We all know by now about the mindfulness research. Thousands of studies. Top-tier journals. Exemplary findings. Mindfulness, it seems, is an effective treatment for everything from hypertension to depression, from ADHD to PTSD, from racial intolerance to everyday anxiety.

But recently some researchers have begun to push back. Wait a minute! they seem to say over their cold cups of coffee in their windowless labs. Nothing can be this good.

And so, over the past year or so, we have seen a few publications that would like to throw a wet towel on the mindfulness fever that has overtaken America's schools, hospitals, corporations, and media publications.

So let's look at two of these naysayers, shall we?

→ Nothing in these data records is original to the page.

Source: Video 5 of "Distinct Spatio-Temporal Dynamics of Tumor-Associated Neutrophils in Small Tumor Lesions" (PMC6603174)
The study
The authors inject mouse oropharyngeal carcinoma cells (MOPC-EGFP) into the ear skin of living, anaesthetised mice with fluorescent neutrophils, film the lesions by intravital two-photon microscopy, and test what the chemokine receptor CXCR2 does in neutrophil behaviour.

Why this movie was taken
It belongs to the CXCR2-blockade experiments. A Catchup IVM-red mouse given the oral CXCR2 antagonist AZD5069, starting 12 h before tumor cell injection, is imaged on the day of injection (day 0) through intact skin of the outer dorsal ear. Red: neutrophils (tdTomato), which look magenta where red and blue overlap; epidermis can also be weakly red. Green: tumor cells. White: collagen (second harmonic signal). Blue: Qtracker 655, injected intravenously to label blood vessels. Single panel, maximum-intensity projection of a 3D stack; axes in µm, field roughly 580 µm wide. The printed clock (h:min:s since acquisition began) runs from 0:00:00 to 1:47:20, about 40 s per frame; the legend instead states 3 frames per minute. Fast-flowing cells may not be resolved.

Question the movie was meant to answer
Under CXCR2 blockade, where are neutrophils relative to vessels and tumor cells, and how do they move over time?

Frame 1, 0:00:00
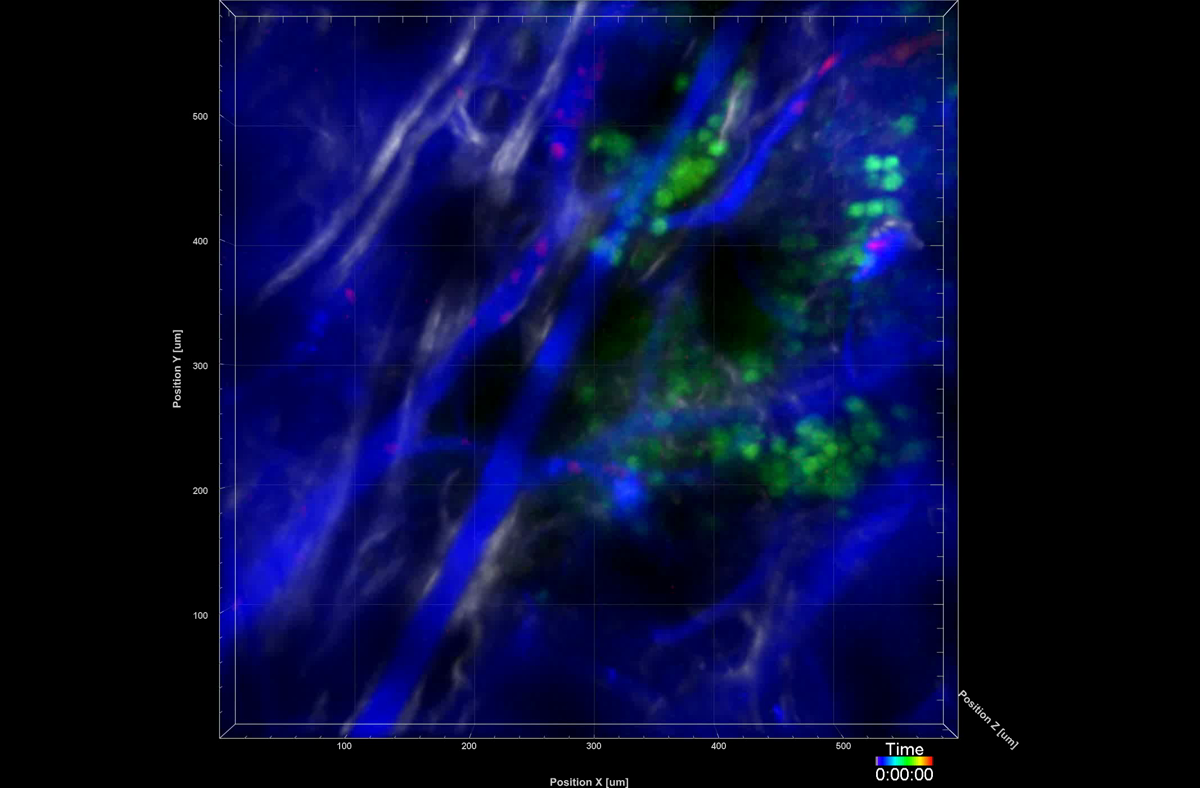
Ear dermis here is a collagen scaffold threaded by blood vessels, into which carcinoma cells were injected earlier the same day. The tumor cells are still rounded and lie in loose clumps between and beside vessels, as expected of a fresh deposit that has not yet built tissue. Injection wounds the skin as well as delivering tumor cells. In inflamed skin generally, such damage makes resident cells release CXCR2 ligands such as CXCL1 and CXCL2. In inflamed muscle venules, CXCL1 supports neutrophil adhesion and crawling, CXCL2 supports crossing of the endothelium, and mice lacking CXCR2 fail to recruit neutrophils into the tissue (PMC6303217). AZD5069 blocks that receptor, so the movie probes which of these steps still work without it.

At the start, neutrophils are few, and most overlap or border Qtracker-filled vessels. Several are strung along one vessel, probably a venule, while the wide, straight vessel beside it carries almost none. Two lie on a curved vessel bordering the tumor and one on a small branch near tumor cells, but the clumps themselves are nearly free of neutrophils. A bright patch in a short vessel segment beside the far tumor cluster lies against grains that shine in every channel, so it may not be a neutrophil. The pattern fits poor exit from blood under blockade, but early timing could explain it too, and this movie has no untreated control. Because depth is projected flat, overlap cannot prove that a cell is inside a vessel; whether it moves along the vessel or leaves it will be more telling.

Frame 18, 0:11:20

Earlier this year Coronado-Montoya et al. published a statistical analysis of 124 mindfulness studies. In it, they claimed that, low and behold, the effects of the intervention had likely been exaggerated. Why? Because 88 percent of the trials reported positive results. Put simply, that’s just not possible. Even if mindfulness is effective (which it is), that number is 1.6 times higher than what would be statistically reasonable.

Does this mean mindfulness doesn't work? Absolutely not.

It’s called “selective publication,” and it is rampant, not just in the mindfulness literature, but in all psychological research, and in most medical research besides. Put simply, selective publication takes place when researchers publish positive outcomes and don’t publish negative outcomes. The dynamic is exacerbated by the refusal of most journals to publish most null findings.

The result? It's likely (though not certainly) true that the effect sizes for mindfulness interventions are less robust than initially reported. It does not follow, however, that you should quit your morning meditation and just binge watch Netflix before work.

In another study intended to reset our expectations for mindfulness, Kuyken et al. published the most hard-nosed, nitty-gritty, no-holds-barred randomized controlled trial that anyone is ever likely to conduct. They published it in the Lancet, often considered the world’s premier medical journal.

In the study, they divided 424 chronically depressed patients into two groups: one received medication, the other mindfulness. After five separate follow-ups over a period of 24 months, the investigators crunched their numbers and concluded . . . what?

First, that there is no evidence that mindfulness is superior to antidepressants. Second, that both treatments produce “enduring positive outcomes.”

Stop the bus. Let's repeat that.

Mindfulness is only as effective as SSRIs. Does anyone remember the epic hullabaloo when SSRIs hit the market 20 years ago? Did anyone read Listening to Prozac? Aren't SSRIs, to this day, considered the first line of defense against mild to medium depression and relapse by medical professionals everywhere?

So, friends, if some of the supposed pushback against mindfulness has got you reconsidering your daily commitment to sitting still, if you wondered whether it's really worth it to count your breaths or scan your attention slowly through your appendages on a Sunday morning, you can rest assured.

Yes, mindfulness is a craze right now. Yes, there are adjustments to be made in the research literature. Yes, your girlfriend should stop badgering you to wash the dishes more mindfully.

But one thing is, at this point, beyond contention: mindfulness works.